Jews’ charitable activities, like other aspects of their lives, addressed a combination of local interests and traditional concerns. In 1850 representatives from both the Hebrew Benevolent Society (1784) and the Hebrew Orphan Asylum (1801) marched in the funeral parade of pro-slavery Democrat John C. Calhoun, demonstrating their commitment to Charleston’s white political establishment. At the same time, they regularly offered donations and other forms of support to far-away Jews in crisis, from New Orleans Yellow Fever victims to Russian refugees to traveling emissaries from Palestine.
Charleston Jews not only showed their neighbors that their religious commitments did not hinder good citizenship through charitable acts, but they also regularly found ways to tell them. Phoebe Pember, who served as a Confederate hospital superintendent during the Civil War, even argued in her memoir that Judaism had been a better religion for a Confederate than Christianity because it “did not enjoin forgiveness on its enemies, that enjoyed the blessed privilege of praying for an eye for an eye.” Much later, in 1905, German-born Rabbi Barnett Elzas wrote that “South Carolina [can] boast of no more loyal and devoted sons and daughters than were her Jewish citizens in the hour of her need.” This claim appeared in his The Jews of South Carolina, from the Earliest times to the Present Day (1905), one of two books on Charleston Jewish history that he authored. World War I would provide another opportunity to highlight Charleston Jews’ contributions to public well-being. In its aftermath, local Jewish groups worked to erect a monument memorializing Lieutenant Samuel D. Turtletaub, who had been killed in action in France. Jews’ historical narratives and commemorative sites alike worked to designate Charleston Jewish citizenship as something not only normal, but meaningful and even sacred.
At the consecration of KKBE’s new synagogue in 1841, Gustavus Poznanski had insisted: “This synagogue is our temple, this city our Jerusalem, this happy land.” In allowing Charleston to serve as a symbolic Jerusalem, Poznanski was reconfiguring centuries of Jewish messianism focused on the land of Israel. The Reform Judaism that KKBE came to embrace argued that the “mission of Israel” was for Jews to live around the world as exemplars of ethical monotheism, rather than as a concentrated group. The 1885 Pittsburgh Platform, the landmark rabbinic statement of Reform Jewish principles, insisted, “We consider ourselves no longer a nation, but a religious community, and therefore expect [no] return to Palestine.” Many Reform Jews agreed with Poznanski that their primary commitments lay in Charleston, not in Jerusalem. However, most Eastern European Jewish immigrants embraced Zionism, which argued that a Jewish nation-state in Palestine was a necessary balm for contemporary antisemitism. In Charleston, Eastern European Jews worked to raise funds and awareness for Zionist organizations, even if they never planned to leave Charleston themselves. While pro-Zionist Jews in Charleston were generally Eastern Europeans, some Jews from KKBE also supported Zionist efforts. From 1915 onward, the city’s Zionists included amongst their number the rabbi of KKBE, the Polish-born Jacob Raisin.

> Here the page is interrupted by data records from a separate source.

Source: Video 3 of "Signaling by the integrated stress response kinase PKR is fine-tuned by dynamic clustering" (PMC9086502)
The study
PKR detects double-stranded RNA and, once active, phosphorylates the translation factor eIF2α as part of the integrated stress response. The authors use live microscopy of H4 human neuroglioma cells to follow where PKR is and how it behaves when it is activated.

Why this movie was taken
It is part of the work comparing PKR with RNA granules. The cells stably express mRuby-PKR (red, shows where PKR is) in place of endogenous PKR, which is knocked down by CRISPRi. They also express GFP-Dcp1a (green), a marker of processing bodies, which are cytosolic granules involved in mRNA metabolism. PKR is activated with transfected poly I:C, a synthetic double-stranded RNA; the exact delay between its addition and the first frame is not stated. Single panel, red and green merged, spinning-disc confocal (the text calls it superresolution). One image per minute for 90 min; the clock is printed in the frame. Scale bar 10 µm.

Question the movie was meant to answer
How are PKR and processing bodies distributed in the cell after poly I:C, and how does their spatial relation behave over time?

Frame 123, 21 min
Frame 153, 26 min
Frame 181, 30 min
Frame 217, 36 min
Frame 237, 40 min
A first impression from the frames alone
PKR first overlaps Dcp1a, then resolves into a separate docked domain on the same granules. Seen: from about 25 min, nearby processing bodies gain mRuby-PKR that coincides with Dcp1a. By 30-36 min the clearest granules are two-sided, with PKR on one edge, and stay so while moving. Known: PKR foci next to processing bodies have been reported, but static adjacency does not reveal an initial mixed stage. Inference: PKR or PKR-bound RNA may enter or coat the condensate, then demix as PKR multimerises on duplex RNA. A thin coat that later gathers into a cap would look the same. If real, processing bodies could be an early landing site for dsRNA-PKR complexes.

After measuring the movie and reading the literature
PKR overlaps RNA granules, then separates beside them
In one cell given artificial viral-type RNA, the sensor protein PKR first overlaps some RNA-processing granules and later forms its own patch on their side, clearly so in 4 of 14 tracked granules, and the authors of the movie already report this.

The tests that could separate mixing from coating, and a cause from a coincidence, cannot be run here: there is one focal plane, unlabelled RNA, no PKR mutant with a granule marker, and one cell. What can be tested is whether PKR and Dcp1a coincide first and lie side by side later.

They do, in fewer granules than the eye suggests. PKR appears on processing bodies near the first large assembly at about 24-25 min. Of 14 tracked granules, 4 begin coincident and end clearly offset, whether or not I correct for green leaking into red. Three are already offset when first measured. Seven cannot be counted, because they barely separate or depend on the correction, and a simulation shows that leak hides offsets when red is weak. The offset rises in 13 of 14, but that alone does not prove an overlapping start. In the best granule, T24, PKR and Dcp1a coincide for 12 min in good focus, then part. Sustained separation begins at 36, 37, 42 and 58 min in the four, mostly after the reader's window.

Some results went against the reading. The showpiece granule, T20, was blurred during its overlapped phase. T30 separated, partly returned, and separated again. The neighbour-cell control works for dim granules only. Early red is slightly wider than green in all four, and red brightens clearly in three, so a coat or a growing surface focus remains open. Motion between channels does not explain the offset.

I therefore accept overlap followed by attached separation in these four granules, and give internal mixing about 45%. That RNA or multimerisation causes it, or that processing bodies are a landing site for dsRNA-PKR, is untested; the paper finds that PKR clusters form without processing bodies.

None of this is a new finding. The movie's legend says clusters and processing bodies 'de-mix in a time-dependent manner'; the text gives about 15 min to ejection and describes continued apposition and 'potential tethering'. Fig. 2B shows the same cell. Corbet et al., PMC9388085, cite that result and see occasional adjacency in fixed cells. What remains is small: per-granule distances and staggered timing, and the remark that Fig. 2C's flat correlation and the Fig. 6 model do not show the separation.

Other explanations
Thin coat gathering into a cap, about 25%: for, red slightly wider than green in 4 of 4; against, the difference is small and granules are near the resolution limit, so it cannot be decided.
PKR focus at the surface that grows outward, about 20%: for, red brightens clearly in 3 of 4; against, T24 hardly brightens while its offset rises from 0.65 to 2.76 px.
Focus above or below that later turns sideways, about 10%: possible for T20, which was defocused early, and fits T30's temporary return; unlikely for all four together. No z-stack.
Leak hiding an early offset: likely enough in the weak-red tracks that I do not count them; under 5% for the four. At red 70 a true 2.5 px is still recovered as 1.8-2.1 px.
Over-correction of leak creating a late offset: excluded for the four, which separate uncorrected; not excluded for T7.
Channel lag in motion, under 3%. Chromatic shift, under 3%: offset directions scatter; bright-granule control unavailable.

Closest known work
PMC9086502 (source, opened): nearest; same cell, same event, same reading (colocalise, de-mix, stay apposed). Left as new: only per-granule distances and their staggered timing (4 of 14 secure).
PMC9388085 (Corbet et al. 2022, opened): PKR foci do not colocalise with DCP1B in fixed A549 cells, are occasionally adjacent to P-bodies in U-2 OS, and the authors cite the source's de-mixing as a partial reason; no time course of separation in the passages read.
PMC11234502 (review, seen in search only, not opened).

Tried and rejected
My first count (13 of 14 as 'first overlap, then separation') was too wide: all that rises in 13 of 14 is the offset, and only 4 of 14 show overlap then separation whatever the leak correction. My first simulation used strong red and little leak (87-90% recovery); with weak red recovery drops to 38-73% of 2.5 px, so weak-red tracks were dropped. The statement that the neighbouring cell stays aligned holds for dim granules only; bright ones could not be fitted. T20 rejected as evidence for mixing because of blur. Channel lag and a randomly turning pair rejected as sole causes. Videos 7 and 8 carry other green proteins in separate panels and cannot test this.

Charleston Jews were simultaneously insiders and outsiders, individuals and a collective, locals and cosmopolitans. These tensions meant that Judaism spilled out of the synagogue and the home and into the public sphere. There Jews worked to resolve these contradictions, insisting to their neighbors—through their actions and their words—that they could be good white Charlestonians without ceasing to be good Jews.